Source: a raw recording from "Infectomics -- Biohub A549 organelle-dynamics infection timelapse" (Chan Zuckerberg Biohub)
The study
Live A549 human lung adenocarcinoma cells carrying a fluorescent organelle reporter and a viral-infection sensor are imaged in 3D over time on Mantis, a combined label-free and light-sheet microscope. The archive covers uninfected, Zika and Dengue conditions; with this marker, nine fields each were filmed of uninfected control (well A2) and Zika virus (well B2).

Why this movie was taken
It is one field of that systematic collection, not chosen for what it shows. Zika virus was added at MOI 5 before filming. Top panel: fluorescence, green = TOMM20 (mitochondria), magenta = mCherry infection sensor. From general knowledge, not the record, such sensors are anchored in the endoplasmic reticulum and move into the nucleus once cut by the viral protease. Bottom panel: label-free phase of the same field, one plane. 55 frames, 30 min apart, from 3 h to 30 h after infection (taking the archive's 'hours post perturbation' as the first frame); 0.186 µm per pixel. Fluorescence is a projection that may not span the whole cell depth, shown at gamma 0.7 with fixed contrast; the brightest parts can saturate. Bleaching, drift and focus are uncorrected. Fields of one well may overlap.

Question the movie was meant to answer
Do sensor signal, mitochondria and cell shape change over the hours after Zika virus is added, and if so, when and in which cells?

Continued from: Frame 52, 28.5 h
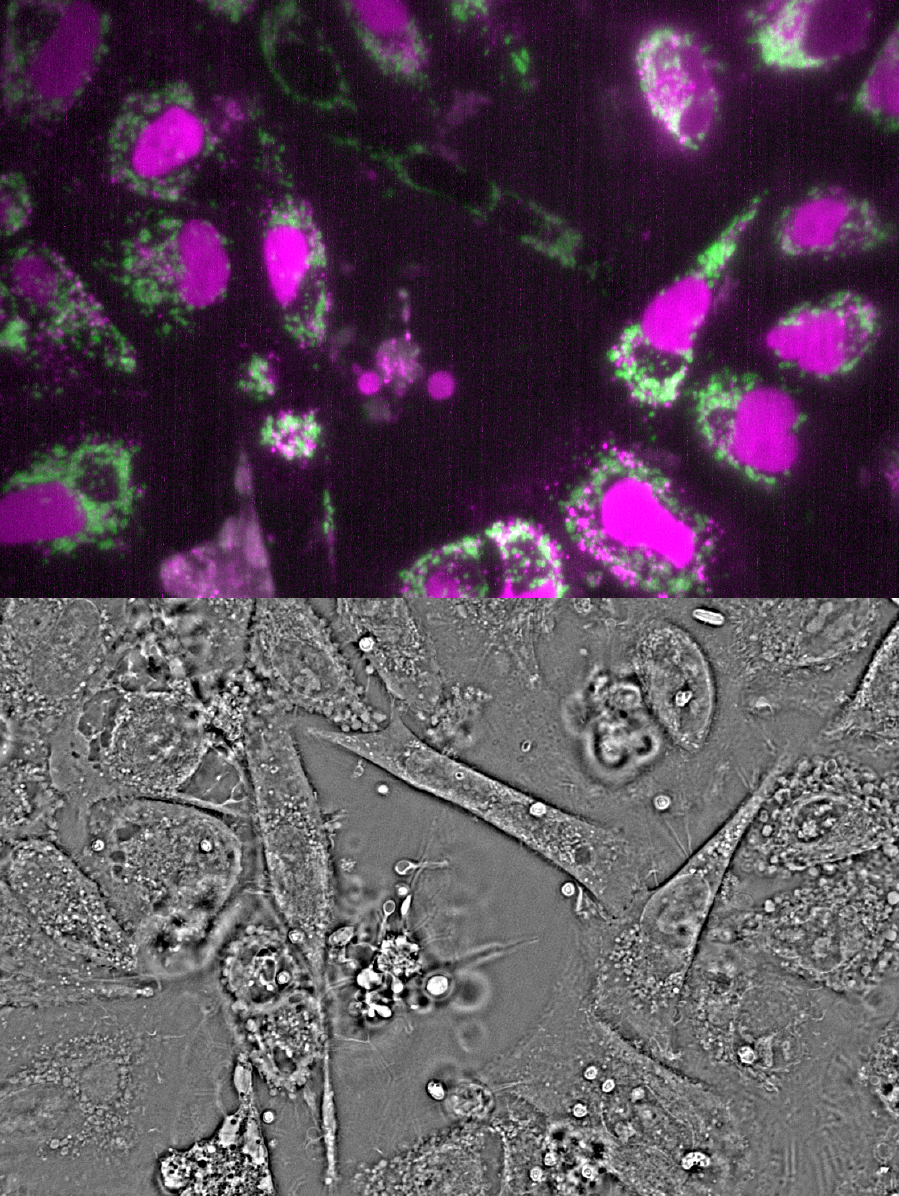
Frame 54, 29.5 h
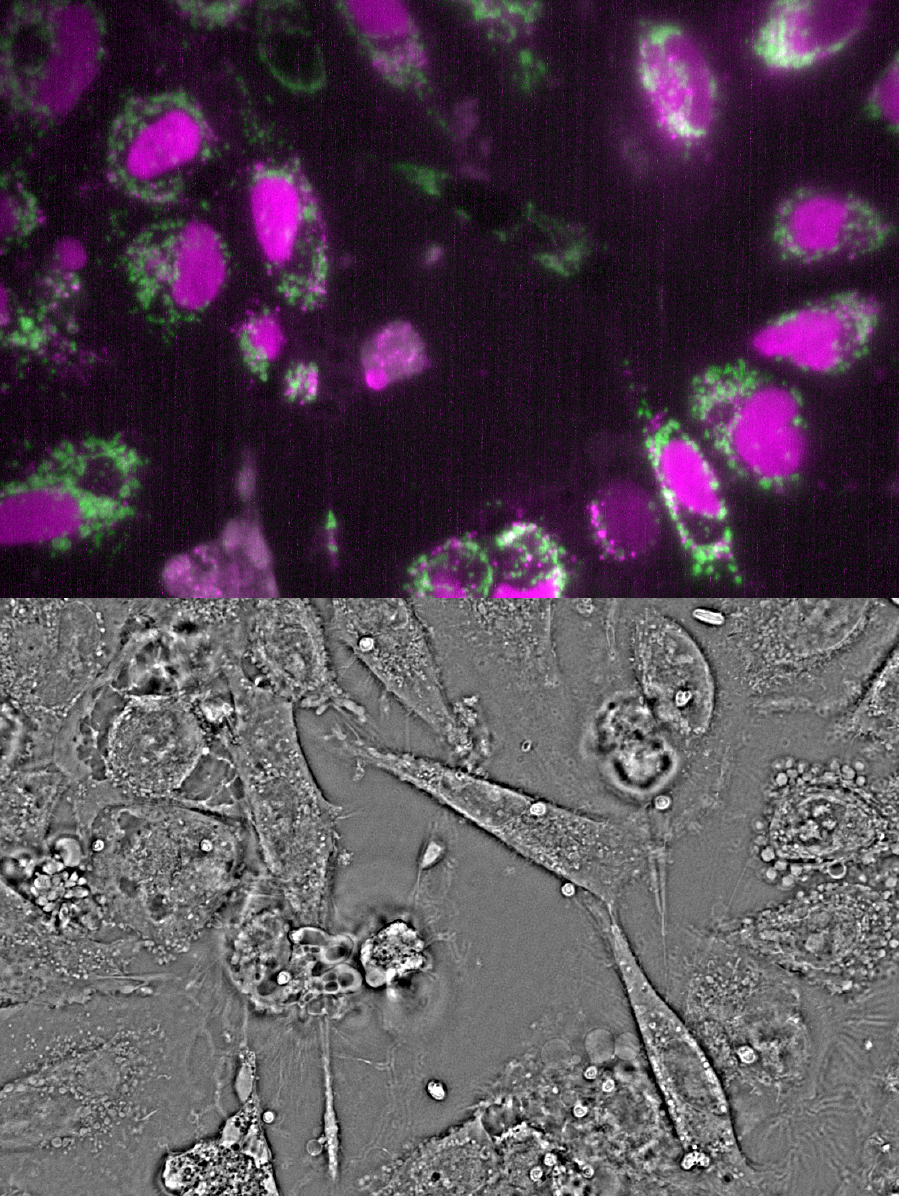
The large cell with the brightest nucleus has now died, ending its long survival. It was still spread at 28.5 h, then by 29.0 h had contracted into a blebbing body with its nucleus still packed with mCherry. By 29.5 h only a dim, smooth, round mCherry body remained, with most TOMM20 gone and puncta along one side. Contraction thus came before loss of nuclear sensor, consistent with apoptotic blebbing followed by rupture and leakage, though lifting out of the imaged depth could add to the dimming. Its nuclear sensor had exceeded cytoplasm since about 10 h, so death followed some 19 h later.

The elongated neighbour shortened toward the dying cell, then stretched as a spindle into the vacated ground, so it still adheres and moves despite a bright nucleus. At far left, a cell still spread at 29.0 h has collapsed into blebs.

Among the spindle-cell remnants, the lower ball broke open into large blebs by 29.5 h and its TOMM20 shrank. Beside the mitochondrial cap of the upper one, a compact mCherry body has come back into view, so that nucleus had moved out of depth at least in part; it had not simply leaked its sensor.

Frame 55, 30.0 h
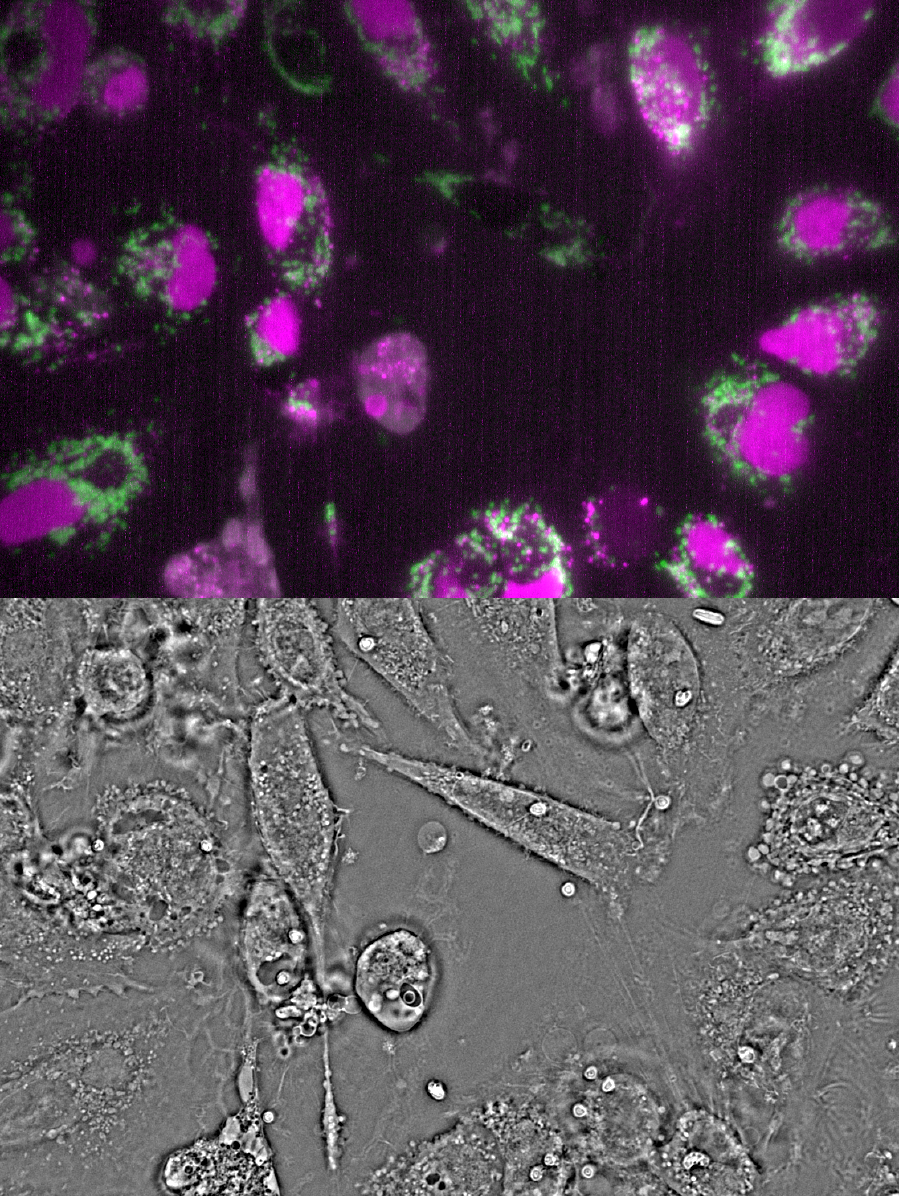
The collapse has reached another cell as filming ends at 30 h. The upper-left cell above the vacuole-ringed one has become a small round body with a smaller, dimmer mCherry core and almost no TOMM20. The vacuole-ringed cell below it is drawn in at its margins but keeps its mitochondria and an mCherry-filled nucleus, so it outlasted its neighbour. The cell between them and the gap has narrowed into a spindle, perhaps because it lost that attachment.

Right of the gap, the elongated cell has abruptly withdrawn its long process, parting from the sensor-poor cell. It is now compact with a bright nucleus and intact TOMM20, so this could be retraction or early death. The round remnant in the gap swelled and smoothed as its mCherry spread, consistent with secondary necrosis.

Among the spindle-cell remnants, the upper nucleus is larger and brighter again and still capped by TOMM20, so it keeps its sensor.

Overall, nuclear mCherry rose hours before several collapses, and mitochondria became dotted in many cells, but survivors remain. In two uninfected fields, nuclei stay darker than cytoplasm, mitochondria stay elongated and no wave of collapse occurs over the same hours. That makes infection the best explanation for the set of changes, although no viral product was stained in these cells.

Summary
Zika virus RNA is translated at the ER, where viral protease helps cut the polyprotein; a sensor freed by that protease would gather mCherry in the nucleus. From 3 to 9.5 h, A549 cells crawled and kept threadlike mitochondria, and one divided by 7.0 h. Further divisions followed at 10.5–11 h, 18.0–18.5 h, probably 20–21 h, and 23.0 h. In the large cell below the vacuolated one, nuclear mCherry began climbing at about 6.5 h, passed cytoplasm at about 10 h and was twice as bright by 14 h. The vacuolated, elongated and migrating cells crossed by about 12 h and the cell left of the gap at about 13 h; most sensor-bearing nuclei were filled by 21 h. Deaths began at 14.5–15.5 h and continued to 30 h. Cells contracted and blebbed, and many then lost nuclear mCherry, resembling apoptosis followed by rupture, although at least one nucleus only left the imaged depth for a while. Mitochondria became dotted in many cells before collapse, including the migrating cell (dots by 17.5 h, death by 27.0 h). The brightest-nucleus cell survived until 29.0 h.

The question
Largely answered for this field. All three features change, and not in two uninfected fields examined over the same hours. There, nuclei stayed at a median of about 0.3–0.5 of surrounding mCherry and almost none exceeded it, whereas here and in a second Zika field many did from 12–15 h onward. TOMM20 objects shortened (median length-to-width from about 2.0 to 1.65 in both Zika fields; only to about 1.9 in the controls), from about 15–18 h. Focus and bleaching affect this measure, but the controls share them. Cell shape fails from 14.5 h, with notable collapses at 17.5, 22.5, 27.0 and 29.0 h. Nuclear mCherry came before death, but the lag varied: roughly 6–8 h in the elongated cell, 12 h in the vacuolated cell and 19 h in the large cell, while the cell left of the gap was still alive at 30 h. This agrees with a similar Zika sensor in A549 cells, which entered nuclei at about 8–12.5 h, with more than half of the cells dying within 16 h after that [PMC5850402]. Sensor-poor daughters stayed dark. The sensor-rich upper-right cell divided with little nuclear signal; one daughter's nucleus stayed dark to 30 h, and the other became too overlain to judge. Infection is the best explanation. Control and infected cells came from one well each, and no viral product was stained.

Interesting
1. Mitochondria surround a rounded, TOMM20-poor, granular zone beside the nucleus in the migrating cell (by 19 h until its death) and in the far-left cell (25–30 h). Similar rings appear in another Zika field and were not seen in the control frames viewed. In other A549 work, Zika replication vesicles and altered ER cluster on one side of the nucleus in an aggresome-like mass that delays death [PMC13288479]. Fairly sure of the pattern, unsure of the cause. Test: SEC61 imaging, NS3, dsRNA and vimentin staining, or correlative electron microscopy.

2. Sensor-poor daughters stay alive with dark nuclei. Sensor-poor cells also occur in a control field, so low sensor is probably a property of the cell line. They could be uninfected, resistant, or infected but unreported. Test: stain viral envelope protein or RNA in the same cells after filming.

3. Blebbing does not always mean prompt death. The spindle cell lost its blebs by 5.5 h and lived until 17.5 h, and a right-edge cell appears blebbed from about 24 to 30 h while keeping its nucleus and mitochondria. Cortical detachment may be sublethal. Fairly sure. Test: caspase-3 and membrane-permeability reporters, with ROCK inhibition.
──────
• [WHAT YOU WILL DO] Copy out each line of the entries that holds "movie".

• [FINISHED TASK]
Why this movie was taken
Question the movie was meant to answer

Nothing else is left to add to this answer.